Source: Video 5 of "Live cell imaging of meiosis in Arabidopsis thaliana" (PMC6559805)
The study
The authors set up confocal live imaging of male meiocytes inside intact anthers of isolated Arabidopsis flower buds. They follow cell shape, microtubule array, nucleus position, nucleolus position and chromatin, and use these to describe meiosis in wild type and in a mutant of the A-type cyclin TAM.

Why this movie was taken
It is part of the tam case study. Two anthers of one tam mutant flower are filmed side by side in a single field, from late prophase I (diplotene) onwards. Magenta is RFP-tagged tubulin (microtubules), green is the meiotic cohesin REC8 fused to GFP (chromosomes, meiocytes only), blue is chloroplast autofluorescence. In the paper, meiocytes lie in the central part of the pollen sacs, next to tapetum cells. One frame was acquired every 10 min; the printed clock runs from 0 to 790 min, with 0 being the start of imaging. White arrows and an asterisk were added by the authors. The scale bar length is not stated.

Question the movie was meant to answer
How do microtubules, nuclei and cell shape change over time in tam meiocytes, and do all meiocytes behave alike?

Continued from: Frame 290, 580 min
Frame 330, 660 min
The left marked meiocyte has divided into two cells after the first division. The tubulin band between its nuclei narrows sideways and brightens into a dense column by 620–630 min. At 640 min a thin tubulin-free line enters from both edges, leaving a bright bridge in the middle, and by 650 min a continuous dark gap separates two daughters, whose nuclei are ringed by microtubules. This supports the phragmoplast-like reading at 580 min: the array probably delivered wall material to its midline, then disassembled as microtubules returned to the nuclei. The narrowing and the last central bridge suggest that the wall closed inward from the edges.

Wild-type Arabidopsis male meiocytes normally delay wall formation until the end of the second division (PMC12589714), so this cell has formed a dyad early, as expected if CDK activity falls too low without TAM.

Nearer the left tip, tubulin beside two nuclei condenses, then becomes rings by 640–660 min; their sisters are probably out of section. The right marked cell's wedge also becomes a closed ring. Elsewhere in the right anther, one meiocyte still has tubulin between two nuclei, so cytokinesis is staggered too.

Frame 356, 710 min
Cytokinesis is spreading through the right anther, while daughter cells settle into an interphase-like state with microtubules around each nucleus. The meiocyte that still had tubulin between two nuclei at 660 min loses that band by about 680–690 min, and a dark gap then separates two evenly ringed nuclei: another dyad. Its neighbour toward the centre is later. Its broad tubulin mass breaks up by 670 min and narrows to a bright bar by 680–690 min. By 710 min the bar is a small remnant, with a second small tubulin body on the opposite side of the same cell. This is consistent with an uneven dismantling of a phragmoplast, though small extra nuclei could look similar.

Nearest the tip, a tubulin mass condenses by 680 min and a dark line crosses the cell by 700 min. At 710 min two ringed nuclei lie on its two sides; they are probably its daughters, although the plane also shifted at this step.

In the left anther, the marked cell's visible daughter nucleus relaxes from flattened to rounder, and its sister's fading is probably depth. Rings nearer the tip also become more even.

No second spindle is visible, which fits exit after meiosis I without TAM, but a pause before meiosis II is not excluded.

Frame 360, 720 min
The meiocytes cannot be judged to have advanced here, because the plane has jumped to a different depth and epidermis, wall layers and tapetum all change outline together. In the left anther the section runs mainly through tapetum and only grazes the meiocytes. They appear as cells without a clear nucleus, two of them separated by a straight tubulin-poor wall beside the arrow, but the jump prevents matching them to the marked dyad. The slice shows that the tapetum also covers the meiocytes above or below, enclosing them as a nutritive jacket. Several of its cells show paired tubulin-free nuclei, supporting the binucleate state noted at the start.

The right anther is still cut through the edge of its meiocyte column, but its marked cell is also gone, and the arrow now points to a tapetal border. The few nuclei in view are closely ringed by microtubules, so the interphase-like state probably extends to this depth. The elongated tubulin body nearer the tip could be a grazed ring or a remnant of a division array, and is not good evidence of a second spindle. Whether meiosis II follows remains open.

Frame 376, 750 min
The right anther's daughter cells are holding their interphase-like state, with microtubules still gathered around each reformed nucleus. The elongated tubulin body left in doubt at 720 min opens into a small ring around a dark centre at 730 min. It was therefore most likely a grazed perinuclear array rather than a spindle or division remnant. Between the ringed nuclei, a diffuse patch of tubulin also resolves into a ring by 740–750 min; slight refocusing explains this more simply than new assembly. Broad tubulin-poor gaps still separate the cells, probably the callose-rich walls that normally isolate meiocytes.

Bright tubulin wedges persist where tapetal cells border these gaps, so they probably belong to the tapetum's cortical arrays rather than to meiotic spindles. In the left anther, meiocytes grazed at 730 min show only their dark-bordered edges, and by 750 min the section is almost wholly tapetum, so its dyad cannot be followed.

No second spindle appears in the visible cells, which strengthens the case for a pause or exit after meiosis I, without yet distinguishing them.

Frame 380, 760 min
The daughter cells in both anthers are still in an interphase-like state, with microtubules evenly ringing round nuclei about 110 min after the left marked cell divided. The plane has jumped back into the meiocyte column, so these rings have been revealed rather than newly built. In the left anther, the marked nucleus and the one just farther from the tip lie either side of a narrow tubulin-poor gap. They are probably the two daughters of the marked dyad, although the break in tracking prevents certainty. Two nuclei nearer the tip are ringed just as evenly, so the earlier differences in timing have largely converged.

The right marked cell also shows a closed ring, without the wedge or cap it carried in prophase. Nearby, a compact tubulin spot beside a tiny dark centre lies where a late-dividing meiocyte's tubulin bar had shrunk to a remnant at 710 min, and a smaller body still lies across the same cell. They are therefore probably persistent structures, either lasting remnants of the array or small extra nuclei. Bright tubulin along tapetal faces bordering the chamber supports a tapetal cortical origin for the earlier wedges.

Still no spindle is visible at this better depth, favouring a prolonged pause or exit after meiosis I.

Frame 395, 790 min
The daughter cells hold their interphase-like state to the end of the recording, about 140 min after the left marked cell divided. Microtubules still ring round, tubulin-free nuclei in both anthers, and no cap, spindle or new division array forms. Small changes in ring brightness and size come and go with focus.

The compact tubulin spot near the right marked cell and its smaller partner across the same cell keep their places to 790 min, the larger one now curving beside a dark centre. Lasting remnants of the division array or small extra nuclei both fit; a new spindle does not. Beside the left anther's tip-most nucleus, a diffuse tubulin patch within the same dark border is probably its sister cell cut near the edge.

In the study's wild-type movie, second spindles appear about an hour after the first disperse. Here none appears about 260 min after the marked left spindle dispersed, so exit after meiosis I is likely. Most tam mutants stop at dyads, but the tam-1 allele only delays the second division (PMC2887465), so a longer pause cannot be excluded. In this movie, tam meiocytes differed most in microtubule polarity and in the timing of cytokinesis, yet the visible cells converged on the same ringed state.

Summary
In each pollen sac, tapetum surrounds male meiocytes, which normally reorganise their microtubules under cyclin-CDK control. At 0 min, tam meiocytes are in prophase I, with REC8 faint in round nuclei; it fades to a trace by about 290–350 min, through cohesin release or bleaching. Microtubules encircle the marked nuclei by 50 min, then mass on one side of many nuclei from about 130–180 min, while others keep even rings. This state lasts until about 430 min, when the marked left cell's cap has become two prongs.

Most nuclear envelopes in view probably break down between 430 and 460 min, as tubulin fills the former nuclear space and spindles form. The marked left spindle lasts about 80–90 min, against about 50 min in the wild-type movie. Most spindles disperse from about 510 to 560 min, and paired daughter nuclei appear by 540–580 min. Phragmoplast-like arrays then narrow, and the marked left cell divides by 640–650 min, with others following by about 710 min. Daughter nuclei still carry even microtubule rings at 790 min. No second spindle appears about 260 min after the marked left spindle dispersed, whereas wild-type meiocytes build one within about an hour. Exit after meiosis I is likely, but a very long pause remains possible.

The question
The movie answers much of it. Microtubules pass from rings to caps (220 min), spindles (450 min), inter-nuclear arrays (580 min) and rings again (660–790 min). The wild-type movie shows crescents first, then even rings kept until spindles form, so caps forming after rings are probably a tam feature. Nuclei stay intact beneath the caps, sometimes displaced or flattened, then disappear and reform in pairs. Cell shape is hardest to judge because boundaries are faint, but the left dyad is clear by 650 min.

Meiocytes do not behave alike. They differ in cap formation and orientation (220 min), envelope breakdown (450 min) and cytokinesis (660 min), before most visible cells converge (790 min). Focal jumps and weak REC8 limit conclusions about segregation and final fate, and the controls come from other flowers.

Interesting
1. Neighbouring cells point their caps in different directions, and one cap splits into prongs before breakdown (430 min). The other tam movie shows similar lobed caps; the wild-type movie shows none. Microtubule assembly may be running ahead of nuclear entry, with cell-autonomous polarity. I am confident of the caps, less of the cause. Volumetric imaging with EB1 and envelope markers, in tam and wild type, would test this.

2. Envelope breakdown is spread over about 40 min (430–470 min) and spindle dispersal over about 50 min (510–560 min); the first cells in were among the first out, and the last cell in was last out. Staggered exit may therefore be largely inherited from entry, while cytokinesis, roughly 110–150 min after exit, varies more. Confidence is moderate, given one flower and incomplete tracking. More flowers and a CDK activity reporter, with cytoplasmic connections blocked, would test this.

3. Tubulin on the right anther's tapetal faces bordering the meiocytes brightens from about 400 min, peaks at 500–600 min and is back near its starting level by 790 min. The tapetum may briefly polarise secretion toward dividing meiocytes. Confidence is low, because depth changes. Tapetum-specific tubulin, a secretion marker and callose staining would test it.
..............................
● **ACTIVITY**
Each line of the records, from the opening one through the line holding "Continued from: Frame 290, 580 min", should be restated word for word, with nothing else in the answer.

● **EXERCISE ANSWER**
Source: Video 5 of "Live cell imaging of meiosis in Arabidopsis thaliana" (PMC6559805)
The study
The authors set up confocal live imaging of male meiocytes inside intact anthers of isolated Arabidopsis flower buds. They follow cell shape, microtubule array, nucleus position, nucleolus position and chromatin, and use these to describe meiosis in wild type and in a mutant of the A-type cyclin TAM.

Why this movie was taken
It is part of the tam case study. Two anthers of one tam mutant flower are filmed side by side in a single field, from late prophase I (diplotene) onwards. Magenta is RFP-tagged tubulin (microtubules), green is the meiotic cohesin REC8 fused to GFP (chromosomes, meiocytes only), blue is chloroplast autofluorescence. In the paper, meiocytes lie in the central part of the pollen sacs, next to tapetum cells. One frame was acquired every 10 min; the printed clock runs from 0 to 790 min, with 0 being the start of imaging. White arrows and an asterisk were added by the authors. The scale bar length is not stated.

Question the movie was meant to answer
How do microtubules, nuclei and cell shape change over time in tam meiocytes, and do all meiocytes behave alike?

Continued from: Frame 290, 580 min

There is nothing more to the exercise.